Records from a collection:
###
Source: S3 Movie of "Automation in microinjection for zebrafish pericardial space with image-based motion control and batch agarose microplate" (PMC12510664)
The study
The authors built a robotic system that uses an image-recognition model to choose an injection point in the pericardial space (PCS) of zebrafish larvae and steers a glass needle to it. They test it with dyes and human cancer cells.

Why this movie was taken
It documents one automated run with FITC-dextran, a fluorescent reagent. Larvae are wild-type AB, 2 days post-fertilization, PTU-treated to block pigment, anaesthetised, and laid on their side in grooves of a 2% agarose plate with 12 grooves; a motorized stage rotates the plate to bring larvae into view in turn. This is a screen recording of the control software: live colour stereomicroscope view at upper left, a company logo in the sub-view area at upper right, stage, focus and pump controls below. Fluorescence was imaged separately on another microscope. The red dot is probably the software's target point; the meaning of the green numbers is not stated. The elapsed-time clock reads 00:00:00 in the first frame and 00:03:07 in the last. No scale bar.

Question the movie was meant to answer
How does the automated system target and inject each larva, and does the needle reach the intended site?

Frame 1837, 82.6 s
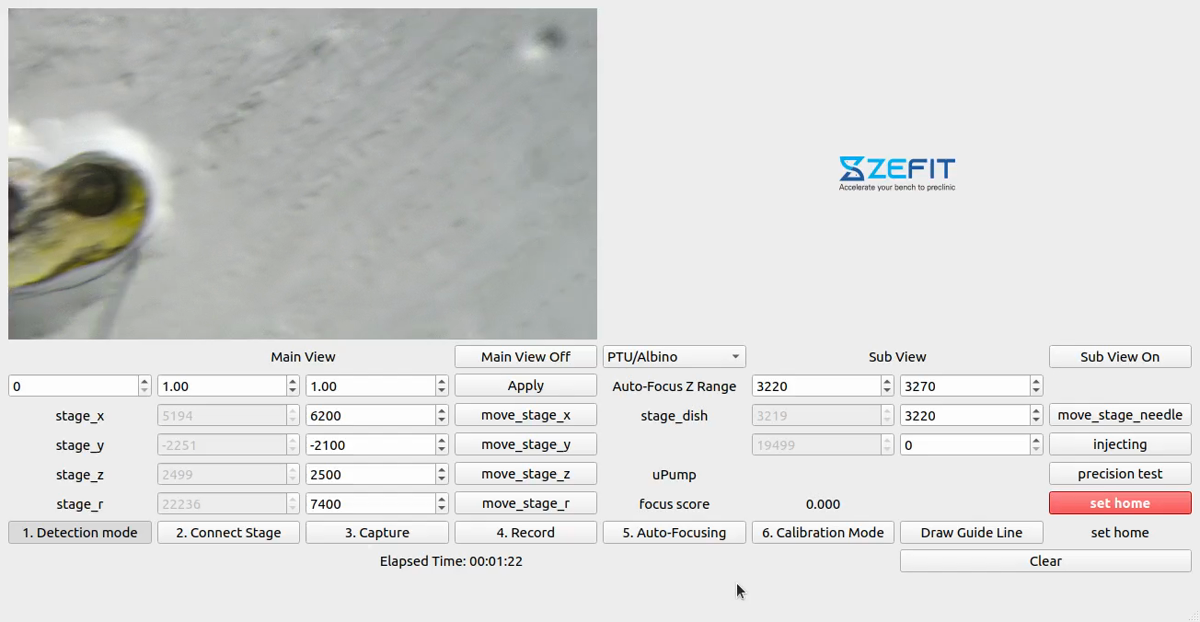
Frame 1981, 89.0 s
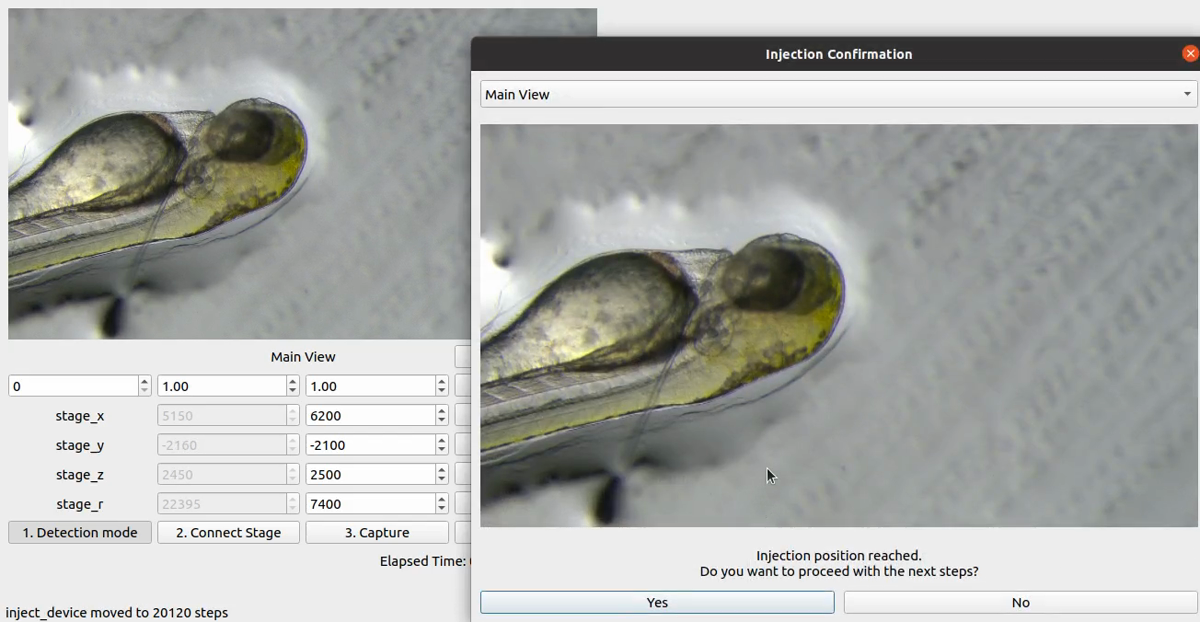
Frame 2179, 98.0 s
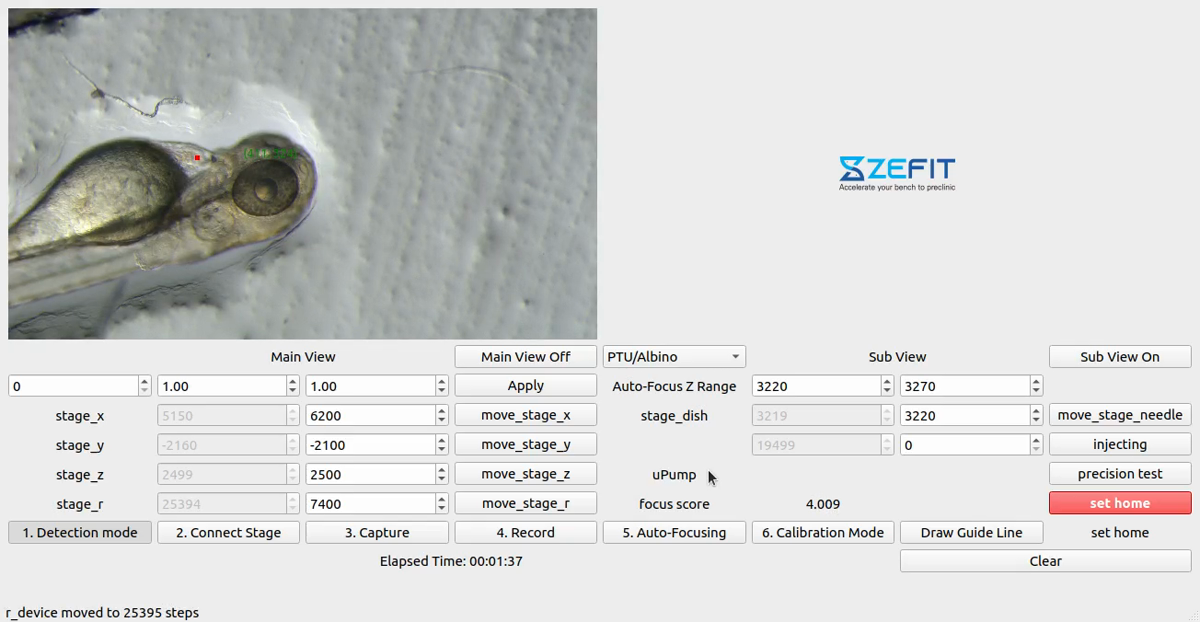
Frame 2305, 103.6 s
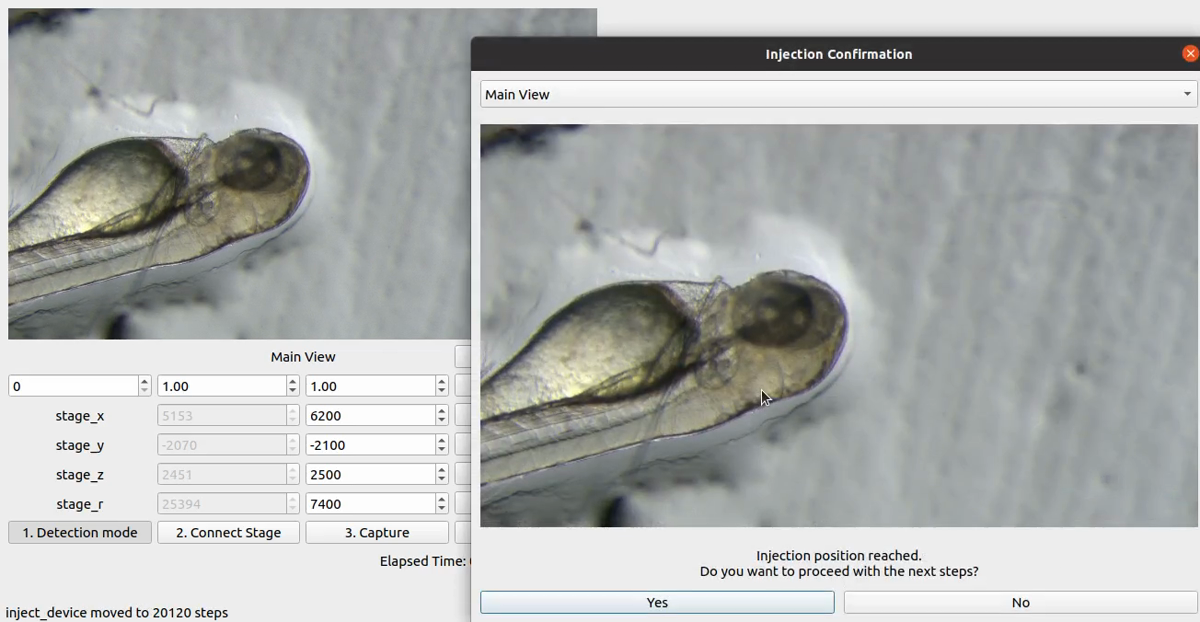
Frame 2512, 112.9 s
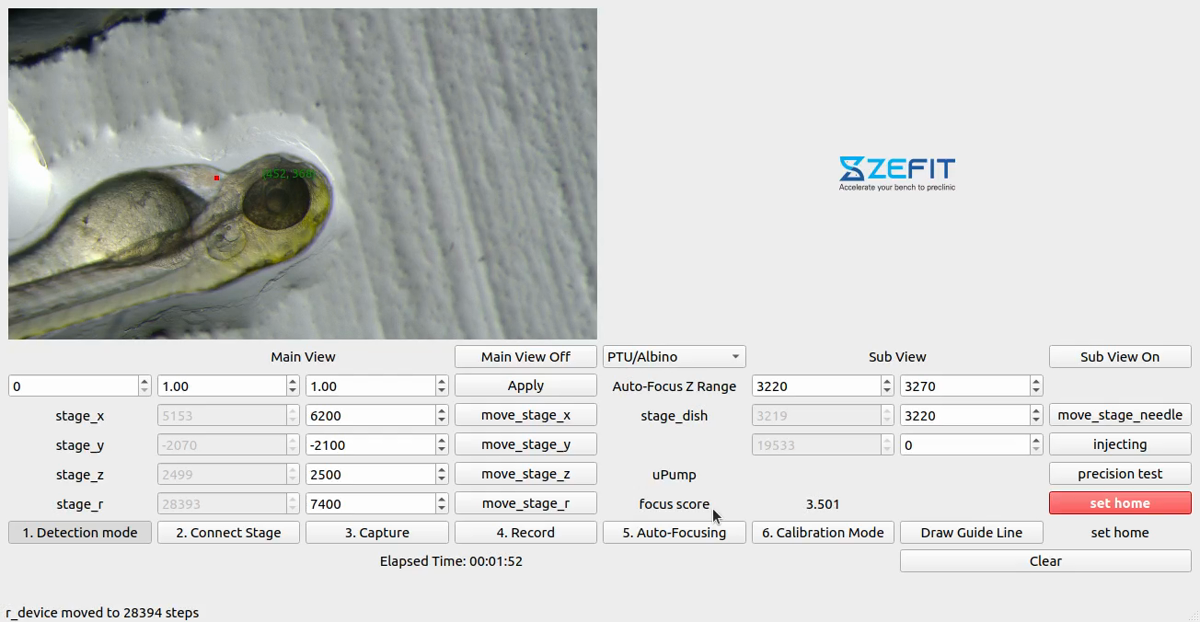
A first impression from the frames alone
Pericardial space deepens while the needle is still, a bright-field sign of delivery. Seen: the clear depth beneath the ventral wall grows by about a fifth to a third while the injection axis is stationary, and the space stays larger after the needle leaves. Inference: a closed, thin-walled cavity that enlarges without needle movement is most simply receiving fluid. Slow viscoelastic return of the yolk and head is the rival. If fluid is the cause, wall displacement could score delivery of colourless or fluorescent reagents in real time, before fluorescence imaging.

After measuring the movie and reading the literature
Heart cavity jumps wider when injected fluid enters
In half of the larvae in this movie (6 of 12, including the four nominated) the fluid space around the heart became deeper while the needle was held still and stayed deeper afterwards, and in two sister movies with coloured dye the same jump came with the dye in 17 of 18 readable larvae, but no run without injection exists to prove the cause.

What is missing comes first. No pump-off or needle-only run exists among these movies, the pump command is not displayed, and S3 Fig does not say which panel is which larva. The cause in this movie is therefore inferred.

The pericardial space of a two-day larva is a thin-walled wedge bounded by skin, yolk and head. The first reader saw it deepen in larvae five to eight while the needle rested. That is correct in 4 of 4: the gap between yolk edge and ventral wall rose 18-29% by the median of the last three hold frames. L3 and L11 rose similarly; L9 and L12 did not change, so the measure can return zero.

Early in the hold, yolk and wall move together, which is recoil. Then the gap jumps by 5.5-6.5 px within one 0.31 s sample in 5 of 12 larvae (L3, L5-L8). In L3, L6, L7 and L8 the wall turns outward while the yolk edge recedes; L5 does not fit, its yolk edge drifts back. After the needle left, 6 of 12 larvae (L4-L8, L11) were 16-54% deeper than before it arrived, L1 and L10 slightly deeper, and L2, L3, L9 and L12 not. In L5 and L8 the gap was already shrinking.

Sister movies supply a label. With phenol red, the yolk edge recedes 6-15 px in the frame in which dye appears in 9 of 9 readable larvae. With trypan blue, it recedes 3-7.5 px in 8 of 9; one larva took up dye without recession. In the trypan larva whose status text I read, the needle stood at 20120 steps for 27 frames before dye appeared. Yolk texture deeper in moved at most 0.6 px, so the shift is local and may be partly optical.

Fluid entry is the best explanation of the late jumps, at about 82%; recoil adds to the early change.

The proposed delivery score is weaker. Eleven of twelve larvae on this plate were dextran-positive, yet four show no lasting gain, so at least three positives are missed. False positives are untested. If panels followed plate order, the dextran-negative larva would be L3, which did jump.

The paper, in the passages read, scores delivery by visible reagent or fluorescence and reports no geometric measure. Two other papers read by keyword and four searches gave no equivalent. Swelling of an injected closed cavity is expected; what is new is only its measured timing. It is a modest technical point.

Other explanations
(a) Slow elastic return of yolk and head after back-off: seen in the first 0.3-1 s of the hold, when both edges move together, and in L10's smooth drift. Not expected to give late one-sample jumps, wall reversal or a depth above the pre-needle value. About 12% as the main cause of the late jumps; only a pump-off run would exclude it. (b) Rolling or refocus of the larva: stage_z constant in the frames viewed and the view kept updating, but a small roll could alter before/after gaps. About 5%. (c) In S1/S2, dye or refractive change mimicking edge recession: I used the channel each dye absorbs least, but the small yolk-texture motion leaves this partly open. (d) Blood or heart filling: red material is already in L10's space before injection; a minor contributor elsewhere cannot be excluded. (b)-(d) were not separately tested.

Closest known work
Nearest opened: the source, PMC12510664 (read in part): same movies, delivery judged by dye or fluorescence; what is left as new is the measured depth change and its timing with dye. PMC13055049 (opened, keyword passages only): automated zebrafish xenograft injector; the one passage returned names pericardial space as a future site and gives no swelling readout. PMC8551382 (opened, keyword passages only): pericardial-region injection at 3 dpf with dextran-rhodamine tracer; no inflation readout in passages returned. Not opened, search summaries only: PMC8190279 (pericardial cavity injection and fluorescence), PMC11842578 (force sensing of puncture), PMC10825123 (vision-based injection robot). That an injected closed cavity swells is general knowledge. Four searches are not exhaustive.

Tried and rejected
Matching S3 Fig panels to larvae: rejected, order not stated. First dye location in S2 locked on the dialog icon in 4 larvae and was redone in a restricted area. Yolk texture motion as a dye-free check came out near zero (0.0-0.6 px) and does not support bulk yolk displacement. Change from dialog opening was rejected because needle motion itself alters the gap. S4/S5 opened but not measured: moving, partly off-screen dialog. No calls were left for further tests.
###
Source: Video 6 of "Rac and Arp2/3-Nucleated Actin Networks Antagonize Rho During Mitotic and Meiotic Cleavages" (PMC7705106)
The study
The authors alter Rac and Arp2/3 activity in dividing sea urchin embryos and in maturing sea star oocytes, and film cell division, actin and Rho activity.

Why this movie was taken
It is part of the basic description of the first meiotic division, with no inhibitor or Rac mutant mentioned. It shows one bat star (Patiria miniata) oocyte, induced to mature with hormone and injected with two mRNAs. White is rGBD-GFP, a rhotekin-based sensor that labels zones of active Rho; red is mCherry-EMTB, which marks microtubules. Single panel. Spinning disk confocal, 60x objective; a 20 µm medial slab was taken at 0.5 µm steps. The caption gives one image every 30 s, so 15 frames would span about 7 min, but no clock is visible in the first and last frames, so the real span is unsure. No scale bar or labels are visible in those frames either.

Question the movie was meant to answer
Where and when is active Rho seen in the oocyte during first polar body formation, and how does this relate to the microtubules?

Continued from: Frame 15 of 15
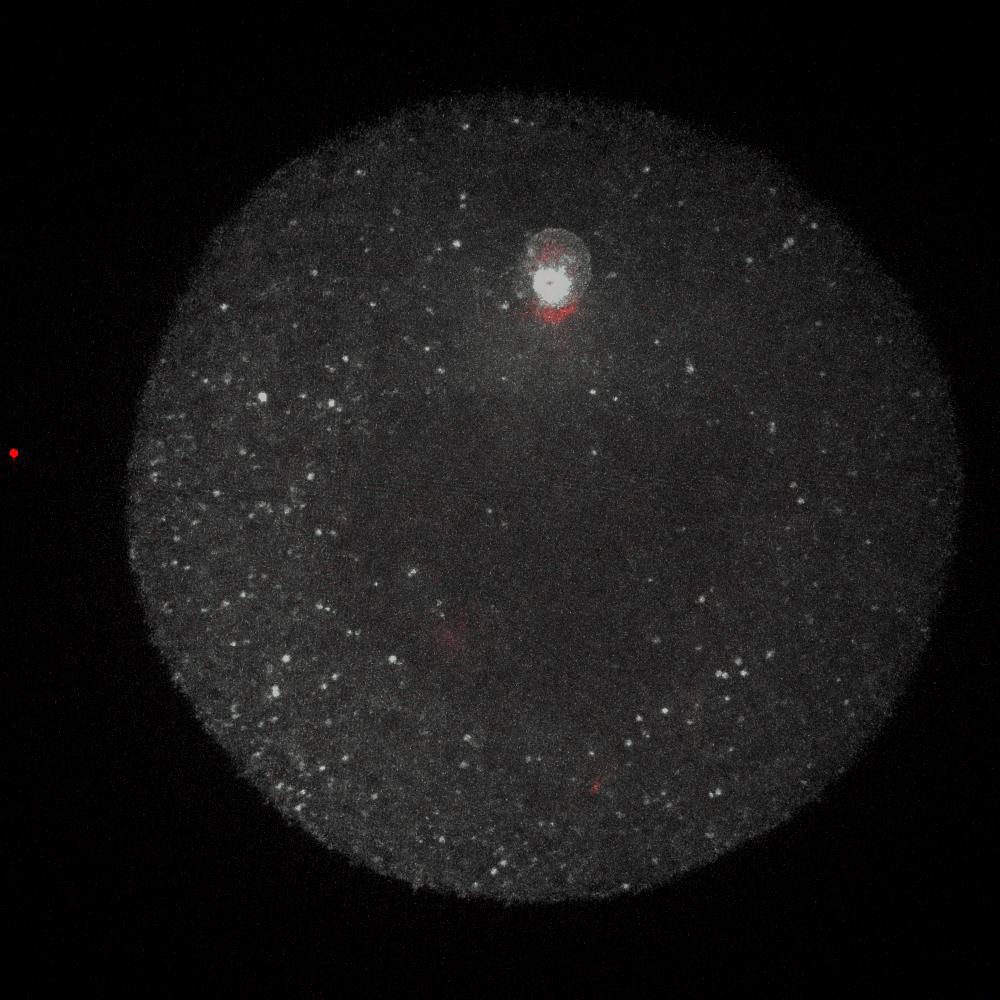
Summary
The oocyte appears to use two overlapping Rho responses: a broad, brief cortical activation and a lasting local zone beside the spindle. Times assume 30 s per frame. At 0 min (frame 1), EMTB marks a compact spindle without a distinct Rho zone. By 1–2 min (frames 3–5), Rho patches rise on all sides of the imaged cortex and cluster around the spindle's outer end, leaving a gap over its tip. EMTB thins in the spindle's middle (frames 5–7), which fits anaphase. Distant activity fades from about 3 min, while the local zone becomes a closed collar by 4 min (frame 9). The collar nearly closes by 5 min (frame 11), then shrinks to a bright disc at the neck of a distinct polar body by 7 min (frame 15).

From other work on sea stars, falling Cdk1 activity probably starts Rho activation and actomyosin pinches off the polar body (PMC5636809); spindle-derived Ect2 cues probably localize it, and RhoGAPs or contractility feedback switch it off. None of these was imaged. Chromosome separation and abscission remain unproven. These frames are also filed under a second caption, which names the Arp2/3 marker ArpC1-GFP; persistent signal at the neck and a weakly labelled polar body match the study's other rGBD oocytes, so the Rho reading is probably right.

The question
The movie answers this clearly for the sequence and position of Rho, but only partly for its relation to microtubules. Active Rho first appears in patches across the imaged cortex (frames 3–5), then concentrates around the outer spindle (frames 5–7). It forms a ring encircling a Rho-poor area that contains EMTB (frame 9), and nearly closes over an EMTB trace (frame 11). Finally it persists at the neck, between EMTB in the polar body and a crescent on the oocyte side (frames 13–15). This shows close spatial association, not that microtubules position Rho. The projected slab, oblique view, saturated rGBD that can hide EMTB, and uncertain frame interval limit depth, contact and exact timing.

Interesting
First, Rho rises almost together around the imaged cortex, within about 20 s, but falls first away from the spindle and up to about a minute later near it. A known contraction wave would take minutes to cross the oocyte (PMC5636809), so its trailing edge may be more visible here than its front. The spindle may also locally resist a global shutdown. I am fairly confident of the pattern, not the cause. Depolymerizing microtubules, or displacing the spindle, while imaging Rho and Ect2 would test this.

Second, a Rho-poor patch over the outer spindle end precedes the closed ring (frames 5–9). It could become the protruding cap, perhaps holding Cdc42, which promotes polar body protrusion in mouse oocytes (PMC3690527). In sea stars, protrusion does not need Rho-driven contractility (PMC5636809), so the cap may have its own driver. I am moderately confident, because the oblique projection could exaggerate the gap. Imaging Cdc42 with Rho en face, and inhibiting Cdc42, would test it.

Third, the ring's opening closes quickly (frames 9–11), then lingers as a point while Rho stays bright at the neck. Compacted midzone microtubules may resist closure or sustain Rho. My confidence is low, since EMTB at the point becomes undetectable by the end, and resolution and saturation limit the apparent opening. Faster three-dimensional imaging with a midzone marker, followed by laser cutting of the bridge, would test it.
###
— TASK REQUIREMENTS —
Please make an exact copy of the lines above from the line with "It is part of" through the line with "Continued from: Frame 15 of 15", both ends included.

— TASK OUTPUT —
It is part of the basic description of the first meiotic division, with no inhibitor or Rac mutant mentioned. It shows one bat star (Patiria miniata) oocyte, induced to mature with hormone and injected with two mRNAs. White is rGBD-GFP, a rhotekin-based sensor that labels zones of active Rho; red is mCherry-EMTB, which marks microtubules. Single panel. Spinning disk confocal, 60x objective; a 20 µm medial slab was taken at 0.5 µm steps. The caption gives one image every 30 s, so 15 frames would span about 7 min, but no clock is visible in the first and last frames, so the real span is unsure. No scale bar or labels are visible in those frames either.

Question the movie was meant to answer
Where and when is active Rho seen in the oocyte during first polar body formation, and how does this relate to the microtubules?

Continued from: Frame 15 of 15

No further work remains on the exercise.